The distant trees and vines behind me looked almost untouched in comparison, a stark green oasis against the scorched ruin surrounding me.

I... was going to finish her. The Eldest Born.

I had seriously planned to step in at some point during the battle and personally execute the her myself.

But those two Beastkin demigods had to dial everything up to cosmic levels, turning a tough fight into something that nearly swallowed the whole continent.

And then, in the end, the Eldest Born had proven strong enough to even kill a demigod—she would have snapped me clean in two without much effort.

My regenerative ability inside [Beast Demigod] only handled wounds on a not-so-serious scale. If something broke me in half, I would actually die for real.

But right now she was down, holding on by just a thin thread, nothing more than a sitting duck waiting for the final blow.

Her life force—that distinctive brimming white glow I had learned to sense like one of the anomalies—kept dwindling steadily, flickering like a bulb on the verge of burning out completely.

I kept moving forward, boots scraping against loose debris as I approached the smaller crater nestled beside the massive main one and its sheer cliff-like edge.

This smaller crater had formed when the Eldest Born desperately gathered thick, vine-like structures from her own shifting body and used them as a makeshift dome to shield herself in that final flash of the explosion.

The sight made something twist uncomfortably inside my chest. It felt... bad. Almost wrong.

Trying to kill something that had fought so hard in those last moments just to keep living.

But she wasn’t really a person.

She was a thing.

A dangerous, parasitic thing that I and Titania had unwittingly helped gave rise to, something that viewed every other living being simply as food or a potential host.

Ending her was my responsibility, plain and simple.

I reached the rim of the smaller crater and paused, looking down into its shallow depths.

There she was; the trembling and fidgeting woman, completely alone now.

She lay on her back near the center, her body still mostly destroyed after the damage the battle had forced upon her.

Her golden pupils stared blankly upward at the darkened sky with that same dead, empty expression she had always worn.

The heavy smoke from Leodog’s attack had completely shaded the already dimming sun orb of Fairylynch, casting everything in a gloomy, ashen twilight.
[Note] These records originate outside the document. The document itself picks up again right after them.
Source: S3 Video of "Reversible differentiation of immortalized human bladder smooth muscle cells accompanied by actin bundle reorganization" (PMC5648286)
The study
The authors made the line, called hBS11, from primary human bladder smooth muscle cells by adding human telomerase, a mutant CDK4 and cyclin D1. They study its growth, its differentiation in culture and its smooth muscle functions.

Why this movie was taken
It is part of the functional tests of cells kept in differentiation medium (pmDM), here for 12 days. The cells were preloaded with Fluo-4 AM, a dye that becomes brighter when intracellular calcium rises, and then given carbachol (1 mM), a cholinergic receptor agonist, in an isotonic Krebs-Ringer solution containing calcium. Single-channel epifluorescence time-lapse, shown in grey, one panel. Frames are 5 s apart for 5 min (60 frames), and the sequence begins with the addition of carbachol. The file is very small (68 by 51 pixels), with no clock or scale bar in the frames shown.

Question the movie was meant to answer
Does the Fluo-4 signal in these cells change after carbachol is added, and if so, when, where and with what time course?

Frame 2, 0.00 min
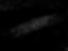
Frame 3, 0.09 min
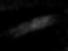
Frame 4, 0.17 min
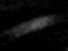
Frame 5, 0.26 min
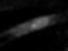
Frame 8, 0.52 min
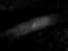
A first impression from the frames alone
Calcium rises repeat with lengthening gaps under one carbachol addition. Fluo-4 in this cell rises and falls three times and begins a fourth rise, with onsets near 0, 57, 160 and about 285 s and a roughly 65 s quiet period before the last. The background describes only agonist addition and does not predict repeated slow events. In other smooth muscle, cycles of IP3-driven release and SERCA refilling produce agonist-evoked oscillations. I infer that slower refilling, falling IP3 or receptor desensitization stretches the gap. Interval lengthening is clearer from onset to onset than from crest to crest (75-80 s, then 85-95 s). One cell with no pre-drug record cannot exclude spontaneous activity.

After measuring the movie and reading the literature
Repeated calcium rises after one carbachol dose
After one addition of carbachol, one human bladder muscle cell brightened and dimmed three times and began a fourth rise, with each wait longer than the last; the paper already reports the repeated rises, and only one or two of six comparable cells in its companion movie lengthen at every step.

What cannot be tested comes first. No movie here has a pre-drug period or vehicle control, and no blocker was applied during the repeated phase, so cause and mechanism are untested. The one test of generality that could be run, the timing in the companion movie, did not support lengthening as a rule.

The rises themselves are real. In the single S3 cell the Fluo-4 signal crests at 25, 95 and about 185 s, is flat from about 210 to 280 s, and is rising when the movie ends. The range is about 46 times the noise. The change belongs to the cell: it falls off with distance, cell-free areas stay near zero and other bright patches do not follow. Over 48 ways of measuring, onset intervals are 90-98 s then 115-135 s and crest intervals 70-75 s then 80-95 s. Rise height drops from 60 to 49 to 29. Frame 1 is black and frame 2 already bright, so the first onset was not recorded, and the second is nearer 70 s than 57 s.

In S4, the other carbachol movie, 11 of 19 regions rise more than once, 9 of 19 without edge crests. Of six cells with three or more crests, two lengthen at every step, and only one falls in height at every step. One large cell keeps almost the S3 schedule, but its left part alone gives 95, 65 and 100 s. In S5, with high potassium and no carbachol, 7 of 24 selected spots repeat, so repetition does not by itself mark a carbachol effect. Three unequal random gaps fall in rising order one time in six.

The source paper already says that the first transient is followed by a 'repeated increase', titles the movie accordingly and shows three rises in Fig 4A. Fig 4C and S3 Fig plot only one response over 100 s. Atropine blocks that response at 50 uM, which supports a muscarinic first rise but says nothing about the later ones.

Intervals that grow while amplitude falls after stimulus onset are described for many cell types, with a store-depletion model (PMC10754692). Mouse detrusor cells oscillate both with carbachol and spontaneously (PMC7021722).

I conclude that the observation is correct for this cell, the repetition is in the paper, and the lengthening is at most a small new case of a known behaviour, more likely irregular timing than a rule. Refilling, falling IP3 and desensitization remain guesses.

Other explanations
1. Irregular, stochastic spiking that lengthened by chance over three gaps: about 50%. For: mixed S4 trends; three unequal random gaps are in rising order 1 time in 6; stochastic intervals in airway muscle. Against: amplitude run-down in S3.
2. Spontaneous or non-carbachol activity: about 20-25%. For: no baseline; 38.2% of mouse detrusor cells oscillated spontaneously and were unaffected by carbachol; repeats in S5, though high potassium is itself a stimulus. Against: rise in progress as drug is added in S3; atropine block in Fig 4C (different dose and protocol).
3. Waves from neighbouring cells: about 10-15%. For: S4 shows spread along and between cells. Against: S3 ends rise within 1.5 s and nearby patches do not match.
4. Focus, shape or lamp change: below 3%; neighbours and background do not follow, centre is steady.
5. Bleaching: can lower crests, cannot set intervals; troughs do not fall (17.7, 22.8, about 21).
Rivals 1-3 overlap and need not sum to one.

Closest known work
Nearest for the lengthening: PMC10754692 (opened): many cell types show, at stimulus onset, gradually increasing intervals and decreasing spike amplitude ('cumulative refractoriness'); HEK data, store-depletion model. Left as new: only that one human bladder muscle line cell looks like this, untested as a rule.
PMC5648286 (opened): same cell; reports the repeats, not their timing.
PMC7021722 (opened): mouse detrusor tissue, Fluo-4; carbachol gives a transient with superimposed oscillations; spontaneous cells also exist. Interval drift not seen in passages read.
PMC13506759 (opened): mouse detrusor slices, oscillation frequency across carbachol steps; no within-step slowing in passages read.
PMC4133161 (opened): airway muscle, methacholine, stochastic intervals. PMC2917103 (opened): random intervals from channel noise.
PMC3842897 (opened): cultured pig detrusor cells, no shape response to carbachol.

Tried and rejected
Lengthening as a general property: 2 of 6 S4 cells at every step; one cell (B2) changes from 50/115/90 to 115/90 with threshold, and the large cell's sub-regions disagree (75/75/115, 70/95/100, 95/65/100). Falling crest height as general: 1 of 6. Carbachol-specific repetition: S5 has repeats in 7 of 24 spots. Frame 1 black as baseline subtraction: undecided; S4 also starts black, S5 starts dim and structureless. S3 as a flipped crop of S4: shape match 0.93 with the upper-left S4 cell but trace correlation 0.10, rejected. Travelling wave in S3: not resolvable at 5 s. Literature: 9 open-access searches only; older bladder papers may be missed.

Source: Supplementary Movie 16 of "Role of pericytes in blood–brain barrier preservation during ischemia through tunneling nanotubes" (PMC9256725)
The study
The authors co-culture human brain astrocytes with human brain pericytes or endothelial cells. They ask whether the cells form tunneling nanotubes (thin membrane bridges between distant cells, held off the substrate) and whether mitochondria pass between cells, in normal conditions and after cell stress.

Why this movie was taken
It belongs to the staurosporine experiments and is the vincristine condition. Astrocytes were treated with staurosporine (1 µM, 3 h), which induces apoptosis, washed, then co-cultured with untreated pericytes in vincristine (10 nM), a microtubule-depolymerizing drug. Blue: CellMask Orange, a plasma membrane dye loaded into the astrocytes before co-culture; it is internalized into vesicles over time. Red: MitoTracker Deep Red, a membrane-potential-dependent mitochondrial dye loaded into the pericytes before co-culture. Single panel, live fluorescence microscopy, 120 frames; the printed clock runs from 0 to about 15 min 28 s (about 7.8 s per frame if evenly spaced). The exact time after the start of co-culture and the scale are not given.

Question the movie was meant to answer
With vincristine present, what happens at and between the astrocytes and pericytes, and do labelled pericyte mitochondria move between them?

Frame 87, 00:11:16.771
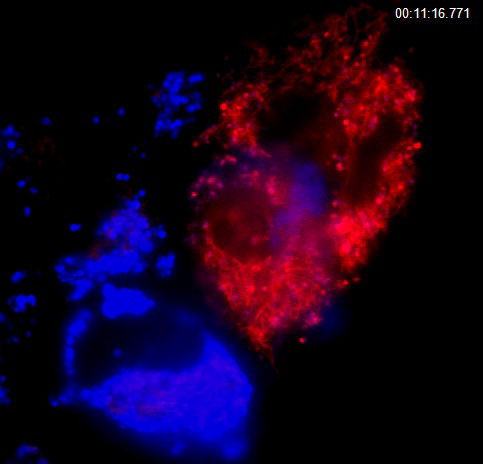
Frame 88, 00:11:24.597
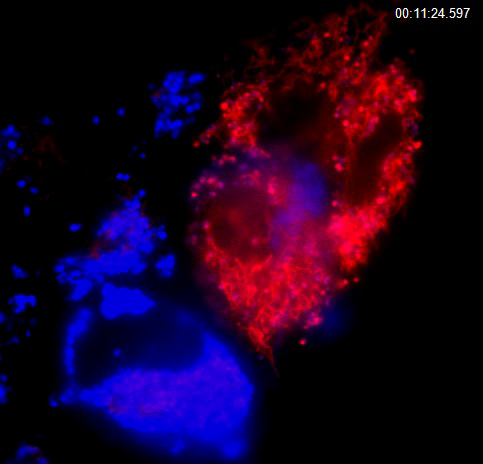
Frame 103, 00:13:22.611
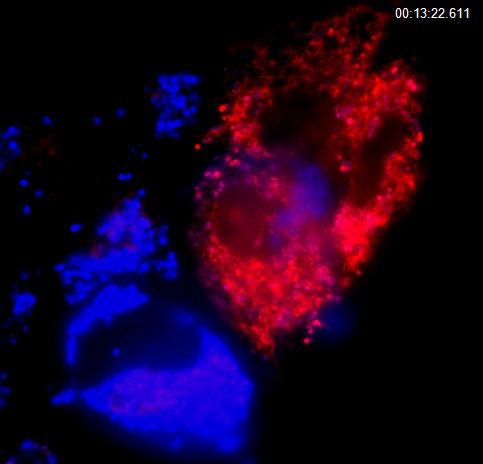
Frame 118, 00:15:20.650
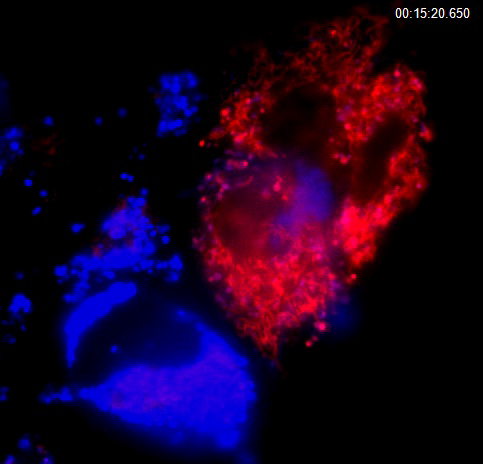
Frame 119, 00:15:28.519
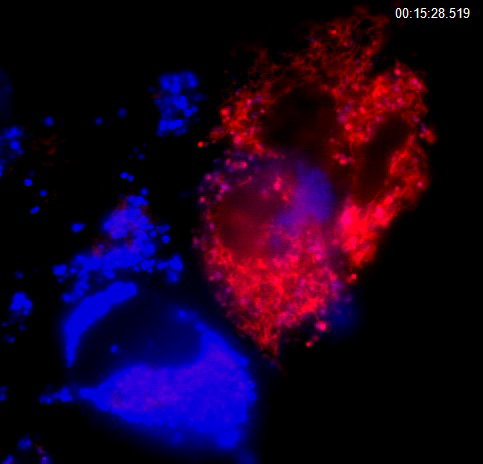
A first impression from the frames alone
Two internalized-membrane bodies join and relax into one smooth crescent. Seen: the large compartment and the beaded crescent come into contact by about frame 98, lose the notch between them by 102-103, and become one smooth tapered band by 115-118. Earlier notes judged the combined area roughly conserved. Known: fused membrane compartments smooth out under tension. Inference: homotypic endolysosomal fusion over a short distance, despite vincristine, in a staurosporine-stressed cell. CellMask is saturated inside the band, so tight packing of separate vesicles is not excluded.

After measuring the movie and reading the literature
Two dye-filled bodies merge beside the nucleus
In one stressed astrocyte, two bodies bright with internalized membrane dye touch and, over about a minute and more, become one smooth crescent around a dark, nucleus-like area; this may be ordinary fusion of internal compartments, but the saturated picture cannot prove that their membranes fused.

The test that would prove membrane fusion, exchange of dye or contents across the join, cannot be run on this movie. Nor can depth or compartment identity be checked. What follows rests on one event in one astrocyte.

In this staurosporine-treated cell, two bodies packed with internalized CellMask lie against a large dark area, probably the nucleus: a thick lump above and a thin crescent on the left. The first reader said they meet, lose the notch and become one smooth band. The pixels agree. The joint has zero width through frame 95, about 5-7 pixels at frames 96-101, 12 at 105 and 16-18 at the end, with the same order at three thresholds. Total projected area stays within about 9% while the thick side shrinks from 1039 to 486 pixels and the rest grows from 505 to 1121.

Simple artefacts do not make the join. The brightness step at frame 88 comes first, a lone dot nearby stays sharp, and artificially blurring frame 95 opens no neck.

Several results cut against the proposed mechanism. The same blur shortens the outline as much as the movie does, so the shortening is no proof of tension. Some area had already shifted towards the crescent before contact, as the lump moved left. The band elongates instead of rounding. The crescent had been part of the lower dye mass until about frames 50-56. Puncta at upper left lose focus. Saturation and a compression square hide the interior.

I put fusion of enlarged endolysosome-like compartments at about 0.5. The main rival, at 0.33, is packed vesicles or dye-rich cytoplasm pushed into the same gap without membrane fusion.

None of five other movies opened shows a clear equivalent, though they were judged by eye and two lose focus. There is only one vincristine movie, so neither drug can be credited.

The paper shows this cell in Fig. 7A2 to make a point about mitochondria and nanotubes, and its last panel precedes the join. Fig. 6 and Supplementary Fig. 4 do not show compartments merging either.

Kissing and complete fusion of late endosomes and lysosomes are established, with proper content mixing. Microtubule disruption is reported to block lysosome coalescence under PIKfyve inhibition, but these bodies were already neighbours and microtubules were not examined in this cell, so there is no real conflict. The event is real and probably ordinary; only its setting is new.

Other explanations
1. Packed separate vesicles or dye-rich perinuclear cytoplasm pushed together without membrane fusion. For: saturation, beaded crescent, its earlier continuity with the lower dye mass, leftward shift before contact. Against: smooth outline and progressive neck widening. Probability 0.33.
2. Sliding or overlap in depth in a widefield image, with focus drift. For: widefield system, upper-left blur, blur shortens the outline. Against: overlap should reduce projected area, which stays constant; blur of frame 95 opens no neck; the dot stays sharp. Probability 0.12.
3. Brightness or compression artefact. The step at 88 precedes contact and the square affects only the interior. Probability 0.02.
4. Plasma-membrane folds, not internal compartments; no transmitted-light channel, so not excluded. Probability 0.03.

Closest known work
Nearest, PMC5026700 (opened, passages): live imaging of kissing and complete fusion of late endosomes and lysosomes in NRK cells. Same: contact followed by joining of endocytic compartments. Differs: two-colour cargo proves mixing there. What is left as new here is only the setting (astrocyte, staurosporine, vincristine) and the crescent shape, from 1 event.
PMC8610251 (opened, passages): lysosome coalescence under PIKfyve inhibition, and says the authors earlier found that microtubule disruption blocked it. Differs: RAW and RPE cells, other drugs.
PMC6331085 (opened, passages): nocodazole leaves small Coxiella vacuoles. Differs: infection, 48 h.
PMC2998430 (opened, passages): live fusion of parasite vacuoles, and cites long contact before fusion lasting minutes. Differs: infected macrophages.
PMC11542918 and PMC8732932: seen only in search listings, not opened.

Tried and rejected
Outline shortening as evidence of tension: rejected, because blurring frame 95 shortens the outline as much or more. My earlier 'pause then jump in half a minute': that minimum lay at the lower tail, not at the joint in question; at the proper joint the neck widens gradually from contact. Threshold 120: bodies already joined by halo at frame 95. Red signal in the band: essentially none, so no labelled pericyte mitochondria. Earlier joining of an upper-left bud (frames 48-96): solidity changed only 0.84 to 0.89, too weak to count as a second event. Peak counting in neighbouring clusters as a no-merge control: unreliable because of saturation. Ridge intensity at the large-body joint: uninformative, at or near saturation from frame 94.

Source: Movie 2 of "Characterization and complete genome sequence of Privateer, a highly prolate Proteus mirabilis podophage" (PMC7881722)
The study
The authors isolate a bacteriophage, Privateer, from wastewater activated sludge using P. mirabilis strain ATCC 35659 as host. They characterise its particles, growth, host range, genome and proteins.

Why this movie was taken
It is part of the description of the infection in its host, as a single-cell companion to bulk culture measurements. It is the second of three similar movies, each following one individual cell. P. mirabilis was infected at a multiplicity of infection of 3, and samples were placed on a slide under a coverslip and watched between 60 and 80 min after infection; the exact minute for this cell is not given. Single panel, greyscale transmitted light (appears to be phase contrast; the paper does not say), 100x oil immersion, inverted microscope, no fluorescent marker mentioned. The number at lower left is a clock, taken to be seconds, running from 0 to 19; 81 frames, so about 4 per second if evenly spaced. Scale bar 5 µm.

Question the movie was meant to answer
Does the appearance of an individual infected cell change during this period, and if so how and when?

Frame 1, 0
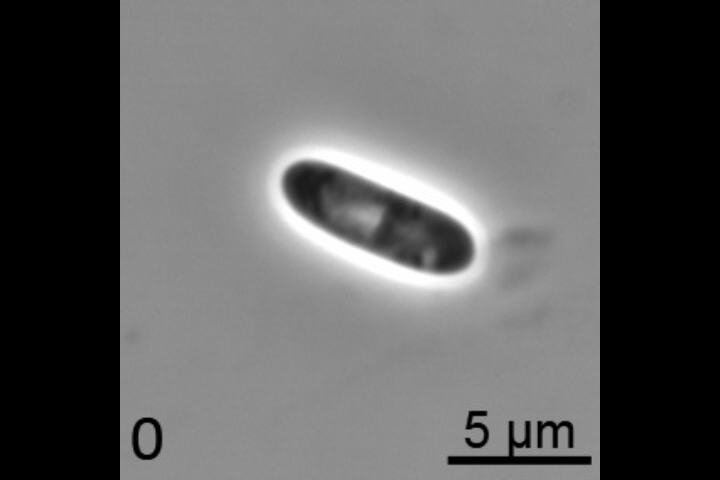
This is a single *Proteus mirabilis*, a Gram-negative rod whose inner membrane holds in a crowded, pressurised cytoplasm while the peptidoglycan wall and outer membrane bear the load. A lytic phage such as Privateer injects its DNA and turns host ribosomes and metabolism over to making new virions. In well-studied tailed phages, holins then permeabilise the inner membrane at a set time, endolysins cut the peptidoglycan, and spanins disrupt the outer membrane, so turgor drives the contents out. At three phages per cell, about 95% of cells should be infected if adsorption is efficient. The movie asks whether this one visibly changes over 19 seconds, late in infection.

For now the envelope is holding: the cell is a smooth, round-ended rod, still strongly dark against its surroundings, so it retains its dense protein and ribosomes. At roughly 7 by 2 µm it is stout for this species, which may reflect swelling or wall weakening, though there is no earlier frame to compare. Its cytoplasm is uneven, dense at the poles and across a band near mid-cell, with paler regions between. Those are probably DNA-rich or ribosome-poor zones, perhaps reorganised by phage replication, but without a DNA or phage label I cannot distinguish these from vacuole-like spaces or retracted cytoplasm.

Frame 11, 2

Wait... this stuff drifting down from the massive clouds had to be bad for people.

It felt like microscopic soot slowly settling across my skin, a fine, irritating dust that made my throat feel slightly scratchy.

Fallout? Maybe.

The kind of lingering aftermath that could poison the land for years if left unchecked.

Even when I appeared, walking into the crater without bothering to hide my footsteps—my boots crunching loudly on loose stones and cracked earth—she remained completely still, alone, her gaze fixed on that dark, smoke-choked sky above.

She didn’t turn her head, and she didn’t react at all to my presence.